Sunday, September 15, 2013

The Last Spring

You should not do this, I told myself. It will come to no good end. You are advancing a moment of bliss which you will have to repay with misery for a long, long time (this was later the substance of an unspeakably amateurish sonnet—I had far too much time).

Don't do this.

But I could not resist. The flurry of snow and rain, almost as if I had wished them into being, spun in helices of gold in the cones of light from the street lamps.

I hugged my jacket tightly, absorbing the cold. To make up for the life I had spent not experiencing this wonderful, wonderful cold, to store enough for the remainder of my life.

Absorbing the moment. For safekeeping, for the remainder of my life.

Please let there be snow, I had wished, and there was snow.

Whenever I feel down or let down I would think of this singularly beautiful moment. One that can never be replicated. One that is so utterly perfect that it can never be matched. Which would make me feel even worse and let down, but that is what I gravitate towards.
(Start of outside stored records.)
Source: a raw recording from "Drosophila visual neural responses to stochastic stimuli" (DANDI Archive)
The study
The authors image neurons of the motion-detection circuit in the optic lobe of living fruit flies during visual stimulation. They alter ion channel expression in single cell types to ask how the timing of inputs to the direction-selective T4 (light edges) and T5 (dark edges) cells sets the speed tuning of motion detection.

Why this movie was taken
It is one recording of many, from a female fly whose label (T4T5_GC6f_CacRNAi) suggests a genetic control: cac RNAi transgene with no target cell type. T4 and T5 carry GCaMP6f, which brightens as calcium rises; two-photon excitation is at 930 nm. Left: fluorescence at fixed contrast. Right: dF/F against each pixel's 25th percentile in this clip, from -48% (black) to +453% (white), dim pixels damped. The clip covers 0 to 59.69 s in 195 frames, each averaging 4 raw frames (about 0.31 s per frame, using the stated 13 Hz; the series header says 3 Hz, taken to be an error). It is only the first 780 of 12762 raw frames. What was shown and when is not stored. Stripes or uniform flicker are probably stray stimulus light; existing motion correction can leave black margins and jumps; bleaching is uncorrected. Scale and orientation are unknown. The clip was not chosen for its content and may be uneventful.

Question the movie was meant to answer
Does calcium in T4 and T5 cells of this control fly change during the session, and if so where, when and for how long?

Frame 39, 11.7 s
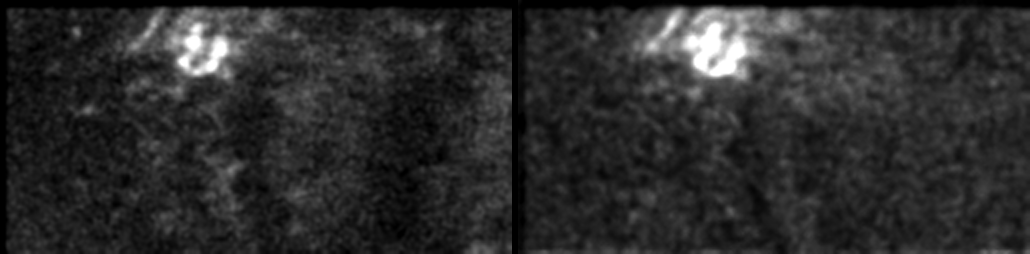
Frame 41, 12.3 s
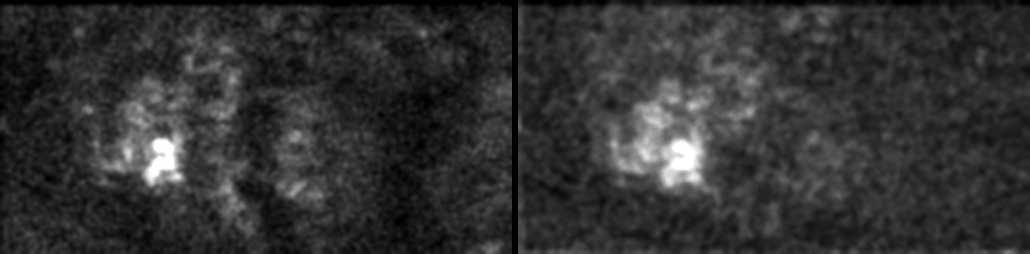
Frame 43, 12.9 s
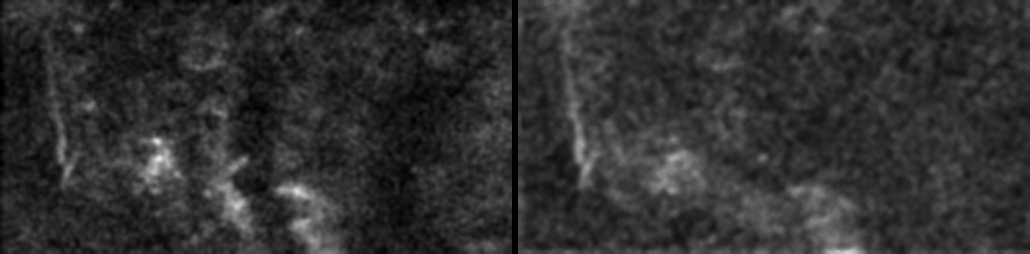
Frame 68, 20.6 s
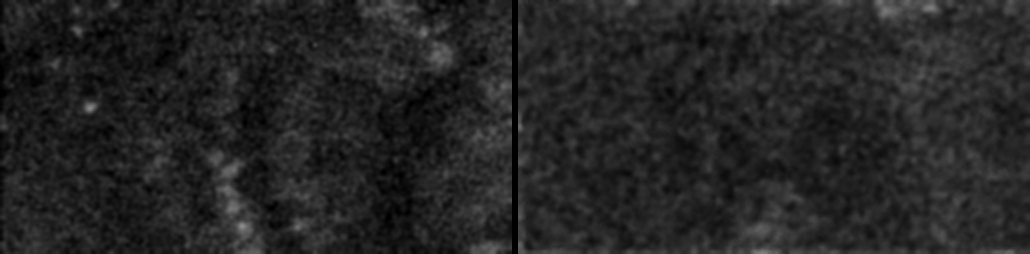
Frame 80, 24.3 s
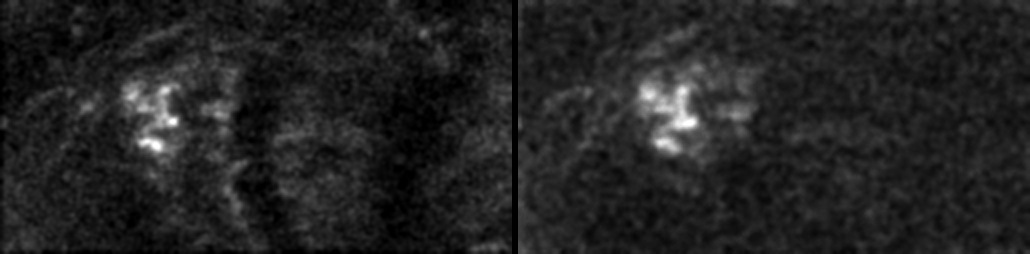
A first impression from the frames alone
The order of background light change and calcium burst flips together with the sweep direction. Seen: the diffuse light starts to change about 2.8 s before the first burst (8.6 then 11.4 s) and about 2.8 s before the second (20.6 then 23.4 s). It changes at about the strong onset of the third (33.2 s) and about 2.5 s after the start of the fourth (45.5 then 48 s). Inference: if an edge crosses the screen and most stray light comes from one side, a forward edge changes the light before reaching the imaged receptive fields and a backward edge does so afterwards. The lag is therefore a second sign of edge reversal, independent of the spatial order of recruitment, and it argues that the cells respond to a local edge and not to overall brightness.

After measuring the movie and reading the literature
Screen glow and cell firing swap order, unevenly
In this fly, leaked screen light is half changed before the motion cells fire on two early sweeps and after they fire on two later sweeps that light the cells in reverse order, but only the dark-edge half of that swap repeats in other flies (3 of 5), so the glow is not a dependable sign of direction.

The test named by the reader, whether lag predicts direction in later cycles, cannot be run: the clip holds one full cycle and there is no stimulus log. I tested other flies instead, and the general claim failed: both edge pairs flip together in 0 of 5 other movies.

What is secure is the reversal of recruitment. T4 and T5 terminals form a map of visual space. In main, activity runs down the picture in events 1 and 2 and up it in 3 and 4. Peak times of the same blocks have near-constant sums between early and late events, and 4 of 4 such pairs are negatively correlated; over six movies it is 21 of 22, one near zero. Shuffles were beaten in 6 of 6 pairs in main, but in only 3 of 6 in rec_15983274.

The background change is also real. It adds to bright and dim tissue alike, with a left-right gradient, and keeps one schedule in six movies. Leaked screen light is the natural reading, not a demonstrated one.

The order of light and firing depends on the measure. By onset, light is never later than the median burst in main (+3.1, +3.4, 0.0, +0.9 s). By half-change after removal of calcium glow, it flips in 4 of 4 events (+1.8, +2.2, -2.2, -1.8 s). Injected light steps were recovered within about 0.3 s, so the correction can work, though that control assumes its own form of glow. Other pixels put event 3's lag near zero.

Across flies, the dark pair flips in 3 of 5 and goes against or is unclear in the two Mi1 movies, where leak is small. The bright pair flips in none. A simple one-sided leak predicts equal delays for bright and dark return sweeps; rec_15983274 and rec_15982661 show a delay for dark only. Receptive-field position probably sets much of the lag. The lag is therefore neither a general nor an independent sign of direction.

That cells follow a local edge and not overall brightness is well supported, by the reversing wave and by firing before the event 4 half-change in 6 of 6 movies. It is established behaviour. The nearest paper opened, PMC13211874, begins T4/T5 recordings with such edges; PMC6823504 subtracts bleed-through.

Processing could have moved these times somewhat. Frames average 0.31 s; smoothing and 8-bit display were applied; the display floor clips 15% of values in the darkest gap, which would delay apparent rises and hasten falls there, opposite to event 4's late fall. Motion correction shifts edges and spoils event 1 in rec_15982479. None of these readily makes a reversing wave or lags of 2 s in main. The single cycle, no log and the closed source paper remain the main limits.

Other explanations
1. Cells respond to whole-screen brightness: about 2%. Against: reversing waves and firing before the half-change in event 4 in 6 of 6 movies. For: light onset does not follow firing in main, so lag by onset cannot exclude it alone.
2. Calcium glow in the light trace sets the apparent order: about 40% for event 3 in main, 15% for event 4. Glow pulls event 3 early (injection), so it hides rather than creates a flip; but an over-correction could create one, and masks disagree.
3. Receptive-field position rather than leak side sets the lag: about 35% as the main cause across flies. For: rec_15983274 has cells firing at 8-9 s with the light, and the two Mi1 movies show no light delay yet a burst-first event 4. This also involves edge reversal.
4. Diffuse signal is tissue calcium or gain: about 5%. Against: additive, no rise with baseline. For: left-right gradient.
5. Motion: about 5% in main; it ruins event 1 in rec_15982479.

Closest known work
Nearest: PMC13211874 (passages opened). T4/T5 recordings always started with bright and dark edges moving in four directions, used to pick terminals; background subtracted. Same inferred stimulus and cells; different laboratory and edge speed, no use of leaked light.
PMC6823504 (passages opened): fly two-photon imaging, panoramic screen, 'mild bleed-through from the visual stimulus was subtracted'. Same artefact, treated as nuisance.
PMC5047565 (passages opened): topographic T4/T5 terminal maps for cardinal directions; gratings, no stray light.
PMC5582866 (abstract only): T4/T5 subtypes for four directions.
Left as new: only using the leak as a timing cue, which worked unevenly here.

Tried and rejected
Onset lags: no clean flip. Raw percentiles and dark-pixel medians: contaminated by glow. Quiet blocks: event 3 lag +0.3 s, no flip. Same-shape against mirrored light fits: not decisive, often favouring same shape. First regression: masks disagreed for event 3, and event 1 failed in rec_15982479. My earlier count of 4 of 5 for the dark pair did not survive resampling; it is 3 of 5. Recruitment exceptions: rec_15983274 events 2-4, +0.22 (27 blocks), events 1-2, -0.06; rec_15983402 events 1-4, -0.06; rec_15982661 events 3-4 are 13.8 s apart, not 12.2. Event 1 to 5 light shift 47.9-48.7 s, two at the search limit. Not run: later cycles in the remaining raw frames and any check against a stimulus log, neither available.

When I had returned to my room I wrote something about cold down falling, the trees forming an arch, and words I wanted to say being caught in the mist of my breath.

I cannot find those three lines anymore (and I do not know where the sonnet is).

Friday, September 6, 2013

Statue

I squat by the toppled Statue and finger the pieces morosely. Did I build him too grand? Did I build him too immaculate? Perhaps I should not have built him at all. What did I do wrong? Now do I build a smaller, humbler Statue from the remains, or do I remake him in all his fullness? 

The landscape is littered with pieces of broken stone. In the distance the sun hovers, a circle of inscrutable, yawning blackness, both too near and too far at the same time. It draws nearer with every moment, imperceptible, until I get distracted, and when I turn back—it is frighteningly near. And at the same time too far, wretchedly far. 

The toppled Statue stands, or lays, by the Marble Ruins. I approach the Marble Ruins. I kneel down, and pick up a piece of marble. Until the sun arrives I toil away, repairing what I can, all the while hoar frost forms; maybe I can find some warmth tonight. Maybe the sun will finally arrive. I gaze longingly at it. But it does not respond, it will never respond. 

What about the Statue? I do not know. I do not know what I did wrong. I do not know what to do.